Task to complete:
Exactly as written, output each record given below.

(Source data)
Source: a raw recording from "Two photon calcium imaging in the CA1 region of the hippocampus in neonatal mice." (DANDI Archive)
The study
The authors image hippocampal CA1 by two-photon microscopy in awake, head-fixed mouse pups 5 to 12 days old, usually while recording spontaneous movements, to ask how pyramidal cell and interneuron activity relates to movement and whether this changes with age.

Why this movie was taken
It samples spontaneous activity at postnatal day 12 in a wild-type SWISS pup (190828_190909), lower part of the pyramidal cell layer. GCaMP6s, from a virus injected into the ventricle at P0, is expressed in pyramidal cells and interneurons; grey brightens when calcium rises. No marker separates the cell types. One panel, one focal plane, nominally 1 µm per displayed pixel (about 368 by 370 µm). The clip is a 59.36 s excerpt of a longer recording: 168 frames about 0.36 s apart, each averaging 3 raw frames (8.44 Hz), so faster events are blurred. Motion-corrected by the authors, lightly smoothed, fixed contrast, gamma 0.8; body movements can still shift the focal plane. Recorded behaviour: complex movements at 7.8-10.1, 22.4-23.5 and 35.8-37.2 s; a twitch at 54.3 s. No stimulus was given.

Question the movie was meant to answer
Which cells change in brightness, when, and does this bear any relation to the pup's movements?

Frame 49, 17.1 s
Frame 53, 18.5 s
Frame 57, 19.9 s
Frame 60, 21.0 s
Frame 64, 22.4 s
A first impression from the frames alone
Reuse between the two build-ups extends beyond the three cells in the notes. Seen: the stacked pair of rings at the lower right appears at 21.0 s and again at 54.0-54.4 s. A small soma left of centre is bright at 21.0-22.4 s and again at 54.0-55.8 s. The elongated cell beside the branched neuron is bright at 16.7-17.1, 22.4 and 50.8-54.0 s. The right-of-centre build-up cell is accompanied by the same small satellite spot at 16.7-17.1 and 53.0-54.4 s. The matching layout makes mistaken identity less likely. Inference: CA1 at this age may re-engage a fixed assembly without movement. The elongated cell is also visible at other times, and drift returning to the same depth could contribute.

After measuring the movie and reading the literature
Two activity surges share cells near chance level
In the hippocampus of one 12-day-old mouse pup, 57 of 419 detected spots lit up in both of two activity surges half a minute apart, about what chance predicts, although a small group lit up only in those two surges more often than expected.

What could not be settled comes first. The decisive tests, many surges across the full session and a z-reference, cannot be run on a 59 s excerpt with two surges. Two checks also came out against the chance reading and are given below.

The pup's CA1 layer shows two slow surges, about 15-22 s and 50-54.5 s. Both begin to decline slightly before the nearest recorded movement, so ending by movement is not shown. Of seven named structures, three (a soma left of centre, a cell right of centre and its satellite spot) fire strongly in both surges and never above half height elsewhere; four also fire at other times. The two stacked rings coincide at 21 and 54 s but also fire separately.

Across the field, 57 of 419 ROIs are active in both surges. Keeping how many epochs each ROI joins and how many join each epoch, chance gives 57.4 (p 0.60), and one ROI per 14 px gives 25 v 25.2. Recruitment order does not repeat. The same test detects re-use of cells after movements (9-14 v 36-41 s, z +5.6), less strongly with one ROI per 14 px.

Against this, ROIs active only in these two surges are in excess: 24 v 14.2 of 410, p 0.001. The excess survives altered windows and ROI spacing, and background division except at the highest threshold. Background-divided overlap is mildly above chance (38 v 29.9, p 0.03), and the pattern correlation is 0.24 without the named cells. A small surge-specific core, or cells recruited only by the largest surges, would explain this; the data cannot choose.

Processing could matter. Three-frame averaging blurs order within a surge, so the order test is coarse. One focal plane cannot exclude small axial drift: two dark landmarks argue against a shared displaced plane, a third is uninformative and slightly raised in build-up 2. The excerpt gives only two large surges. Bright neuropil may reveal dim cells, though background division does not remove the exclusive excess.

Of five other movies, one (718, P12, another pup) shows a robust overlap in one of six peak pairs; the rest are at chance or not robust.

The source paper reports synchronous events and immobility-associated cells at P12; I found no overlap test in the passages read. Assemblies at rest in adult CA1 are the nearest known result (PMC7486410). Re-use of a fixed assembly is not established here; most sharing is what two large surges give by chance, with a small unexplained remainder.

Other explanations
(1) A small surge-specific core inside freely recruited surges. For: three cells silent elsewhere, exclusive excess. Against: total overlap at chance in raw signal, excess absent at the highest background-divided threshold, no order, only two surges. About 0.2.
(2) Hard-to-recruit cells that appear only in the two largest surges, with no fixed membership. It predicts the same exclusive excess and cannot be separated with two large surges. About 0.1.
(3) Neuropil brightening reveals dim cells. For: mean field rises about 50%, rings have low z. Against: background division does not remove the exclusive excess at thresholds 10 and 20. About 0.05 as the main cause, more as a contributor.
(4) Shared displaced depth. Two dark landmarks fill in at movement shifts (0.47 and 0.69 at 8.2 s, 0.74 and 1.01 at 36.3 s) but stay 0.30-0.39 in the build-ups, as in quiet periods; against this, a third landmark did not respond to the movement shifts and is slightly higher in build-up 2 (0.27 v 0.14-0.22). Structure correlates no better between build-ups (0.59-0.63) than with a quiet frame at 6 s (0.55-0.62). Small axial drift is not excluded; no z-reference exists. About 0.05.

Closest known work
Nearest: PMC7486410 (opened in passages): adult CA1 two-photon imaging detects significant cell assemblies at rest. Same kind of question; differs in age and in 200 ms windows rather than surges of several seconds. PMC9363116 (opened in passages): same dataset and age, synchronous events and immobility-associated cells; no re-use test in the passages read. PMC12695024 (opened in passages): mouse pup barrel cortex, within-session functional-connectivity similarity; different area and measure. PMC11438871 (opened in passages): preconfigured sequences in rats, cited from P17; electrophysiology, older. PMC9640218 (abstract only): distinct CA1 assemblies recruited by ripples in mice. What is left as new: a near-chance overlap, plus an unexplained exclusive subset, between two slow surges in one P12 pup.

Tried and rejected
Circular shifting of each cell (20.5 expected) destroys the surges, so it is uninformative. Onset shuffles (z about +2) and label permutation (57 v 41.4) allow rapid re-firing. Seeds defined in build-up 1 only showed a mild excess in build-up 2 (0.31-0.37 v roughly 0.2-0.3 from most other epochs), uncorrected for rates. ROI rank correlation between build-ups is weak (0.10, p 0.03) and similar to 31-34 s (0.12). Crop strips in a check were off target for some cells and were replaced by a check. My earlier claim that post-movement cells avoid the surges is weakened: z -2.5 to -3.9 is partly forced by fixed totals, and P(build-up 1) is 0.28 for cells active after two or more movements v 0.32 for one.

Written reply:
Source: a raw recording from "Two photon calcium imaging in the CA1 region of the hippocampus in neonatal mice." (DANDI Archive)
The study
The authors image hippocampal CA1 by two-photon microscopy in awake, head-fixed mouse pups 5 to 12 days old, usually while recording spontaneous movements, to ask how pyramidal cell and interneuron activity relates to movement and whether this changes with age.

Why this movie was taken
It samples spontaneous activity at postnatal day 12 in a wild-type SWISS pup (190828_190909), lower part of the pyramidal cell layer. GCaMP6s, from a virus injected into the ventricle at P0, is expressed in pyramidal cells and interneurons; grey brightens when calcium rises. No marker separates the cell types. One panel, one focal plane, nominally 1 µm per displayed pixel (about 368 by 370 µm). The clip is a 59.36 s excerpt of a longer recording: 168 frames about 0.36 s apart, each averaging 3 raw frames (8.44 Hz), so faster events are blurred. Motion-corrected by the authors, lightly smoothed, fixed contrast, gamma 0.8; body movements can still shift the focal plane. Recorded behaviour: complex movements at 7.8-10.1, 22.4-23.5 and 35.8-37.2 s; a twitch at 54.3 s. No stimulus was given.

Question the movie was meant to answer
Which cells change in brightness, when, and does this bear any relation to the pup's movements?

Frame 49, 17.1 s
Frame 53, 18.5 s
Frame 57, 19.9 s
Frame 60, 21.0 s
Frame 64, 22.4 s
A first impression from the frames alone
Reuse between the two build-ups extends beyond the three cells in the notes. Seen: the stacked pair of rings at the lower right appears at 21.0 s and again at 54.0-54.4 s. A small soma left of centre is bright at 21.0-22.4 s and again at 54.0-55.8 s. The elongated cell beside the branched neuron is bright at 16.7-17.1, 22.4 and 50.8-54.0 s. The right-of-centre build-up cell is accompanied by the same small satellite spot at 16.7-17.1 and 53.0-54.4 s. The matching layout makes mistaken identity less likely. Inference: CA1 at this age may re-engage a fixed assembly without movement. The elongated cell is also visible at other times, and drift returning to the same depth could contribute.

After measuring the movie and reading the literature
Two activity surges share cells near chance level
In the hippocampus of one 12-day-old mouse pup, 57 of 419 detected spots lit up in both of two activity surges half a minute apart, about what chance predicts, although a small group lit up only in those two surges more often than expected.

What could not be settled comes first. The decisive tests, many surges across the full session and a z-reference, cannot be run on a 59 s excerpt with two surges. Two checks also came out against the chance reading and are given below.

The pup's CA1 layer shows two slow surges, about 15-22 s and 50-54.5 s. Both begin to decline slightly before the nearest recorded movement, so ending by movement is not shown. Of seven named structures, three (a soma left of centre, a cell right of centre and its satellite spot) fire strongly in both surges and never above half height elsewhere; four also fire at other times. The two stacked rings coincide at 21 and 54 s but also fire separately.

Across the field, 57 of 419 ROIs are active in both surges. Keeping how many epochs each ROI joins and how many join each epoch, chance gives 57.4 (p 0.60), and one ROI per 14 px gives 25 v 25.2. Recruitment order does not repeat. The same test detects re-use of cells after movements (9-14 v 36-41 s, z +5.6), less strongly with one ROI per 14 px.

Against this, ROIs active only in these two surges are in excess: 24 v 14.2 of 410, p 0.001. The excess survives altered windows and ROI spacing, and background division except at the highest threshold. Background-divided overlap is mildly above chance (38 v 29.9, p 0.03), and the pattern correlation is 0.24 without the named cells. A small surge-specific core, or cells recruited only by the largest surges, would explain this; the data cannot choose.

Processing could matter. Three-frame averaging blurs order within a surge, so the order test is coarse. One focal plane cannot exclude small axial drift: two dark landmarks argue against a shared displaced plane, a third is uninformative and slightly raised in build-up 2. The excerpt gives only two large surges. Bright neuropil may reveal dim cells, though background division does not remove the exclusive excess.

Of five other movies, one (718, P12, another pup) shows a robust overlap in one of six peak pairs; the rest are at chance or not robust.

The source paper reports synchronous events and immobility-associated cells at P12; I found no overlap test in the passages read. Assemblies at rest in adult CA1 are the nearest known result (PMC7486410). Re-use of a fixed assembly is not established here; most sharing is what two large surges give by chance, with a small unexplained remainder.

Other explanations
(1) A small surge-specific core inside freely recruited surges. For: three cells silent elsewhere, exclusive excess. Against: total overlap at chance in raw signal, excess absent at the highest background-divided threshold, no order, only two surges. About 0.2.
(2) Hard-to-recruit cells that appear only in the two largest surges, with no fixed membership. It predicts the same exclusive excess and cannot be separated with two large surges. About 0.1.
(3) Neuropil brightening reveals dim cells. For: mean field rises about 50%, rings have low z. Against: background division does not remove the exclusive excess at thresholds 10 and 20. About 0.05 as the main cause, more as a contributor.
(4) Shared displaced depth. Two dark landmarks fill in at movement shifts (0.47 and 0.69 at 8.2 s, 0.74 and 1.01 at 36.3 s) but stay 0.30-0.39 in the build-ups, as in quiet periods; against this, a third landmark did not respond to the movement shifts and is slightly higher in build-up 2 (0.27 v 0.14-0.22). Structure correlates no better between build-ups (0.59-0.63) than with a quiet frame at 6 s (0.55-0.62). Small axial drift is not excluded; no z-reference exists. About 0.05.

Closest known work
Nearest: PMC7486410 (opened in passages): adult CA1 two-photon imaging detects significant cell assemblies at rest. Same kind of question; differs in age and in 200 ms windows rather than surges of several seconds. PMC9363116 (opened in passages): same dataset and age, synchronous events and immobility-associated cells; no re-use test in the passages read. PMC12695024 (opened in passages): mouse pup barrel cortex, within-session functional-connectivity similarity; different area and measure. PMC11438871 (opened in passages): preconfigured sequences in rats, cited from P17; electrophysiology, older. PMC9640218 (abstract only): distinct CA1 assemblies recruited by ripples in mice. What is left as new: a near-chance overlap, plus an unexplained exclusive subset, between two slow surges in one P12 pup.

Tried and rejected
Circular shifting of each cell (20.5 expected) destroys the surges, so it is uninformative. Onset shuffles (z about +2) and label permutation (57 v 41.4) allow rapid re-firing. Seeds defined in build-up 1 only showed a mild excess in build-up 2 (0.31-0.37 v roughly 0.2-0.3 from most other epochs), uncorrected for rates. ROI rank correlation between build-ups is weak (0.10, p 0.03) and similar to 31-34 s (0.12). Crop strips in a check were off target for some cells and were replaced by a check. My earlier claim that post-movement cells avoid the surges is weakened: z -2.5 to -3.9 is partly forced by fixed totals, and P(build-up 1) is 0.28 for cells active after two or more movements v 0.32 for one.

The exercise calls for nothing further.